Start of Supplied material

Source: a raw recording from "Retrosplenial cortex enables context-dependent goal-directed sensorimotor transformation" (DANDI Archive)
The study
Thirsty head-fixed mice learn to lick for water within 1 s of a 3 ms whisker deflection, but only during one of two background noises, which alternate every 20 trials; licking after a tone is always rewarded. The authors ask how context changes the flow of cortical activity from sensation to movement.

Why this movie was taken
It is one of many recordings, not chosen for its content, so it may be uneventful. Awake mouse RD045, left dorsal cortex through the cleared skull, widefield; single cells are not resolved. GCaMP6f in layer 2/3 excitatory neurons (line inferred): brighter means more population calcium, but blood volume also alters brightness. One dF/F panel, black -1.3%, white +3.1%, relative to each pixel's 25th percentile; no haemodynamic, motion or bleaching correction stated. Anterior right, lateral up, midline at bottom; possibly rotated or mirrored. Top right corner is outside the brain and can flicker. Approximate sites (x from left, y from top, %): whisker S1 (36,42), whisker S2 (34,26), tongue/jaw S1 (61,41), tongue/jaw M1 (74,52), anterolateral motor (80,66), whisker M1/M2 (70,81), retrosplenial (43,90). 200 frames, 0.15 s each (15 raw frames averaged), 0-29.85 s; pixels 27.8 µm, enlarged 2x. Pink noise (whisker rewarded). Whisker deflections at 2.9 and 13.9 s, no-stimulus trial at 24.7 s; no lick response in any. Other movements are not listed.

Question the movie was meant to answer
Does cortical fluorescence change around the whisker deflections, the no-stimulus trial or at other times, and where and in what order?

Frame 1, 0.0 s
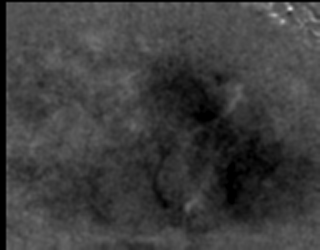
In this awake, thirsty mouse, layer 2/3 excitatory neurons across the left dorsal cortex carry GCaMP6f, so each patch of signal reports the summed calcium of many cells and their neuropil. A whisker deflection normally drives brainstem and thalamus, then whisker S1 and S2 within tens of milliseconds. Activity can then spread to whisker motor cortex and, when the animal licks, to the tongue/jaw and anterolateral motor areas. Pink noise is playing, so a deflection now predicts water if the mouse licks. The experiment asks whether that context lets the sensory signal reach motor cortex; at 0.15 s per frame, the fast S1-to-S2 step will probably merge.

No stimulus has arrived yet, and the cortex is near its low baseline but not uniform. Whisker S1, S2 and the posterior cortex sit at mid-level, with no focal activation. A band from tongue/jaw S1 through tongue/jaw M1 to anterolateral motor cortex lies lowest, below its own 25th percentile. The orofacial network is probably quiet, with little ongoing mouth movement, but extra blood volume left by earlier activity could also dim it. The thin curved lines and streaks crossing areas look like vessels, evidence that blood contributes to this signal.

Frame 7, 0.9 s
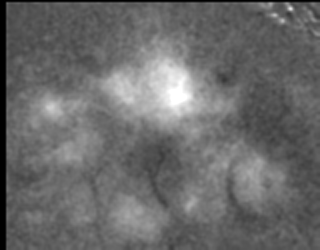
The cortex produces a spontaneous burst of activity, about 2 s before the first whisker deflection. Patches of somatosensory cortex take turns: by 0.3 to 0.5 s calcium rises between the whisker and tongue/jaw S1 sites, fades into a diffuse signal at 0.6 s, then returns more strongly at 0.8 s, further anterior beside tongue/jaw S1. By 0.9 s that focus saturates the scale, and weaker patches appear near whisker S1/S2, in posterior cortex, near retrosplenial cortex and around anterolateral motor cortex.

The focus gains about 1% in a single frame at one confined site, which fits population firing better than blood volume. Breadth or size alone would not settle this: calcium-insensitive GFP also changes by about 1% when mice move, because blood volume alters the light (PMC12119086). The quick reversal beside tongue/jaw S1 also weakens the idea that lingering blood explained its earlier dimness. The mouse may be moving its face or whiskers, with sensory feedback driving S1, but ongoing internally generated activity could look similar. The near-simultaneous late patches give no clear sensory-to-motor order.

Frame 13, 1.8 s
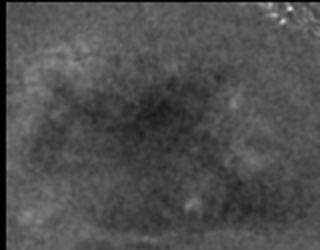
The spontaneous burst spreads and then collapses within about 1 s, still before any whisker deflection. At 1.1 s calcium extends from the focus beside tongue/jaw S1 into more medial frontoparietal cortex, while the anterolateral motor patch stays raised. By 1.2 s most of the dorsal cortex is moderately elevated and the motor patch is already fading. A late focus appears at 1.4 s in posterior-lateral cortex behind whisker S2, possibly auditory or association cortex, and fades by 1.8 s. Pink noise was already playing, so its onset cannot explain this.

Distorted texture near the anterolateral edge at 1.1 s suggests brief brain motion, favouring a spontaneous movement, though not identifying it.

Somatosensory and medial frontal cortex then drop below their earlier level from 1.5 s. GCaMP6f decay and reduced firing probably start the fall, and activity-evoked blood volume could deepen it. The coming deflection may therefore meet a cortex that is not at a neutral baseline.

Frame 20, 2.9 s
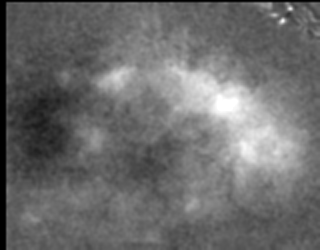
Orofacial cortex becomes active again before the whisker moves. Calcium is still low at 2.0 s, with a faint rise near tongue/jaw M1 at 2.1 s. Tongue/jaw S1 and the somatosensory cortex beside it then jump by about 1.3% within one frame, at 2.2 to 2.3 s, and by 2.4 s a continuous band runs from near whisker S2 through tongue/jaw S1 and M1. It strengthens toward anterolateral motor cortex by 2.7 s and peaks at 2.9 s between the tongue/jaw sites, while posterior cortex, probably visual, darkens.

The jump comes about 0.6 s before the deflection, so the whisker cannot have started it. Somatosensory cortex rises most steeply and the frontal end of the band gains later, an order that sensory feedback from a jaw or tongue movement could produce, as could internal preparation to lick. Neither is shown here.

The 2.9 s frame may include the deflection's first milliseconds, but the whisker S1 site stays unremarkable. A small new patch lies behind and medial to it, but a similar one came and went there at 2.0 s, so it is weak evidence of an evoked response.

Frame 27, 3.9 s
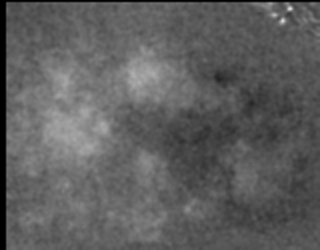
Orofacial cortex dips just after the deflection and then fires a much larger burst, but whisker cortex does not lead it. At 3.0 s, the first full frame after the deflection, tongue/jaw S1, M1 and anterolateral motor cortex fall together by about 0.8%, while whisker S1 hardly changes. In mice trained to delay licking, a whisker deflection briefly suppresses tongue/jaw cortex (PMC8285666), but an ordinary pause in a spontaneous bout would look the same. By 3.1 s calcium saturates from tongue/jaw S1 through M1 toward anterolateral motor cortex. In that frame posterior, probably visual, cortex also rebounds by 1.4%, probable limb and near-retrosplenial cortex rise by 1% or more, and whisker S1 by 0.5%, so no order is resolved.

This surge, 0.15 to 0.4 s after the deflection, would fit a whisker-triggered response or startle, but the pre-deflection rise makes a continuing spontaneous bout equally plausible. No lick response was scored, so any movement was perhaps a jaw movement or an incomplete lick.

The burst holds at 3.3 s and has largely faded by 3.6 s. By 3.9 s orofacial cortex is dim, perhaps deepened by delayed blood volume, while posterior, probably visual, cortex and a patch anterior to whisker S2 are moderately raised.

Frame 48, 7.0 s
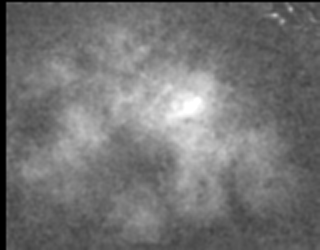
With no stimulus, frontal and then medial-posterior cortex fire briefly, the cortex sinks into a deep trough, and a new burst starts in whisker cortex. Orofacial and anterolateral motor cortex pulse on, off and on between 4.0 and 4.6 s, with a focus between whisker S2 and tongue/jaw S1 at 4.5 s; by 5.0 s both have faded.

Tongue/jaw M1 and anterolateral motor cortex then dim, but at 5.2 s an oblique band from posterior cortex through probable limb cortex toward whisker motor cortex rises by about 0.8% and is gone within 0.3 s. Slight texture at the anterolateral edge suggests some brain motion with it. By 6.0 s the low spreads over most of dorsal cortex, deepest near the motor sites where the earlier bursts were strong, so delayed blood volume probably adds to reduced firing.

At 6.6 s a modest patch appears between whisker S1 and S2. It is strong by 6.8 s, with weaker patches in whisker motor and near-retrosplenial cortex, and by 6.9 s whisker S1 is near its peak while tongue/jaw S1 and motor cortex are still low. By 7.0 s tongue/jaw S1 saturates. Whisker cortex thus leads orofacial cortex by about 0.3 s without a deflection. A self-generated whisker movement followed by a face movement is plausible, but unverified.

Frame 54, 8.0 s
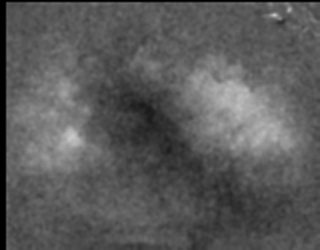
The spontaneous burst peaks, then its active territory moves from a broad somatosensory-frontal pattern into the lateral orofacial network, again with no deflection. At 7.2 s calcium saturates around tongue/jaw S1 and reaches medially toward whisker motor cortex, while posterior, probably visual, cortex, near-retrosplenial cortex and anterolateral motor cortex rise in the same frame, so the activity that began in whisker cortex now covers most of dorsal cortex.

Decay is uneven. Tongue/jaw S1 fades from 7.4 s and the retrosplenial patch with it, but posterior cortex stays raised and medial frontal cortex holds until 7.7 s. By 7.8 to 8.0 s a band from tongue/jaw S1 past M1 strengthens at its anterior end, so new firing must be arriving there; a later jaw or tongue component of one movement bout is a plausible, unverified cause.

Meanwhile a trough opens from the anterior side of whisker S1 toward whisker motor cortex. Decaying calcium, reduced firing and blood volume arriving about 1 s after onset could all contribute, but uncorrected fluorescence cannot separate them.

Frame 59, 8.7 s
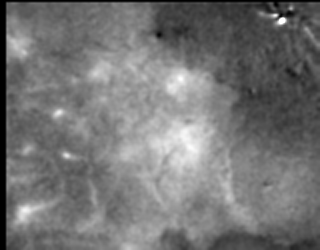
The orofacial bout ends, and somatosensory cortex starts another burst with no deflection. Activity around tongue/jaw M1 dips at 8.1 s, rebounds anteriorly at 8.2 s and fades by 8.4 s, while whisker S1 and medial frontal cortex sink into a trough deepest medial to tongue/jaw S1.

At 8.6 s calcium jumps by up to 2.5% in a focus just lateral and posterior to tongue/jaw S1, and the former trough rises with it. By 8.7 s a larger focus fills that trough, probably limb somatosensory cortex, with a broad rise toward whisker S1. The lateral focus peaks first, but this order spans only one frame.

Brain displacement begins in the same 8.6 s frame: dark edges near the midline, a bright spot at the posterior-lateral margin, then sharp vessel-like streaks and small posterior spots. It contaminates the jump, and the lateral anterior darkening cannot be read as silencing. In another recording of this mouse, the same displacement and a strong signal in the same probable limb territory accompany its scored licks. Unscored licking is therefore as plausible a cause as a vigorous body movement, with motor-related input and sensory feedback driving these areas, but neither was observed directly.

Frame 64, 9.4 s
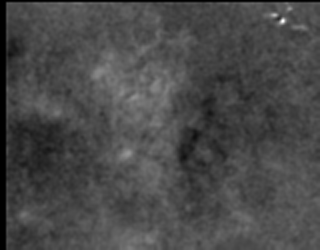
Limb somatosensory cortex, the probable site medial to tongue/jaw S1, sustains its burst to 9.2 s and then shuts down within about 0.3 s. The small posterior spots and medial dark edges fade by 9.0 to 9.2 s while this focus stays broad and strong, so brain displacement alone does not explain it; prolonged sensory feedback from licking or a body movement is the best guess.

The lateral focus fades first, from 8.9 s. Activity also appears behind whisker S1 at 9.0 s and lies further posterior by 9.2 s, perhaps successive recruitment of association or visual cortex. A small spot medial to whisker S1 and a patch near whisker S2 outlast the main focus.

The collapse begins on the anterior side, leaving a trough with dark, vessel-like marks at 9.4 s. Such a steep fall probably combines the end of firing with arriving blood volume or the brain resettling. Orofacial cortex stays dim, though residual distortion there still prevents reading silence.

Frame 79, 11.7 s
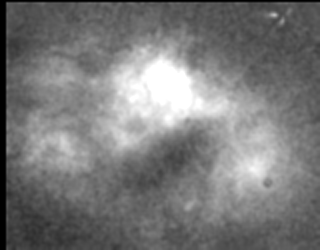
After its burst, limb somatosensory cortex sinks into the movie's deepest trough so far, and then a different network fires, still without a deflection. The trough is centred where the burst was strongest by 9.9 s, and by 10.5 s it spreads over much of central somatosensory cortex, toward whisker S1. It grows over about a second after the burst ended and has dark, vessel-like branches along its edge at 9.9 s, so delayed blood volume probably adds to reduced firing. It saturates the scale, hiding its true depth.

A small focus at the auditory site brightens briefly at 10.8 s, with no stimulus listed. By 10.9 s calcium rises in the trough's lateral part, between whisker S1 and tongue/jaw S1, and in anterolateral motor cortex, with no order resolved. The somatosensory focus saturates by 11.4 s, then expands toward whisker S1 by 11.7 s. Posterior, probably visual, cortex flashes on for one frame at 11.2 s and returns at 11.7 s, so it is recruited in pulses. Limb cortex recovers but stays lowest, so this burst spares it, or lingering blood masks its activity. A face or whisker movement would fit better than another limb-dominated bout, but none was observed.

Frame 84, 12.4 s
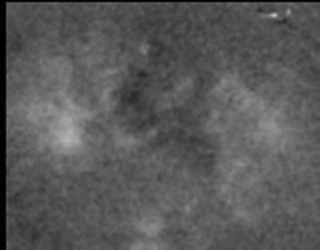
The somatosensory burst ends in two stages, still 1.5 s before the next deflection. Its core between whisker S1 and tongue/jaw S1 fades first, leaving an uneven rim by 11.8 s, including a curved band along the medial edge of whisker S1. The core may stop firing earlier, or early blood volume may dim it most where activity was strongest.

Other areas keep separate time courses. A patch near retrosplenial cortex appears at 11.8 s and peaks at 12.0 s, when tongue/jaw S1 and anterolateral motor cortex also brighten, while posterior, probably visual, cortex peaks at 12.3 s. This suggests later association or visual recruitment, not one shared decay. Limb cortex recovers, as expected if lingering blood clears.

Between 12.3 and 12.4 s, most remaining somatosensory and motor signal drops within one frame, and a new trough opens anterior to whisker S1. GCaMP6f decay alone should be slower; fine arcs and streaks suggest brain displacement contributes. The posterior and near-retrosplenial patches outlast this drop.

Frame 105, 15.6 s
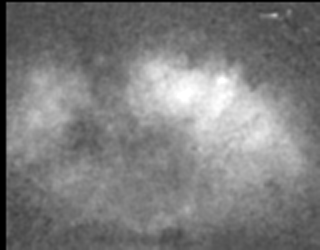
The second whisker deflection meets a depressed cortex, and somatosensory cortex jumps within a frame of it; a large orofacial burst follows only after a second. By 12.9 s the earlier burst's core, between whisker S1 and tongue/jaw S1, is a deep trough with branching dark lines while cortex between tongue/jaw S1 and M1 fires. At 13.5 s that firing has faded and the trough has widened, with a second near anterolateral motor cortex; delayed blood volume probably adds to reduced firing.

In the first full frame after the deflection, from 13.95 s, calcium rises by 1.7% between whisker S1 and tongue/jaw S1, 1.1% at whisker S1, 0.6% at whisker S2 and 0.8% at anterolateral motor cortex. So fast and local a change fits firing better than trough recovery, and in other mice of this dataset whisker S1 and S2 rise at the same delay. A small evoked response is therefore likely, but not proven: the peak lies off the whisker sites, and the signal only returns to baseline. Whisker motor cortex gains just 0.4% at 14.1 s, and no strong motor surge follows.

By 15.0 s foci appear posterior to tongue/jaw S1 and in anterolateral motor cortex; by 15.6 s a strong band joins them as posterior cortex rises. This is too late for a direct sensory response. Spontaneous orofacial activity is plausible; late licking is less so, because the brain displacement seen when this mouse licks elsewhere is absent.

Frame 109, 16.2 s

End of Supplied material

*Your task*: Both the line above containing "Frame 84, 12.4 s" and the line containing "Other areas keep" belong in the copy, along with every line between them; print these exactly and omit the pictures.

*Written solution*:
Frame 84, 12.4 s
The somatosensory burst ends in two stages, still 1.5 s before the next deflection. Its core between whisker S1 and tongue/jaw S1 fades first, leaving an uneven rim by 11.8 s, including a curved band along the medial edge of whisker S1. The core may stop firing earlier, or early blood volume may dim it most where activity was strongest.

Other areas keep separate time courses. A patch near retrosplenial cortex appears at 11.8 s and peaks at 12.0 s, when tongue/jaw S1 and anterolateral motor cortex also brighten, while posterior, probably visual, cortex peaks at 12.3 s. This suggests later association or visual recruitment, not one shared decay. Limb cortex recovers, as expected if lingering blood clears.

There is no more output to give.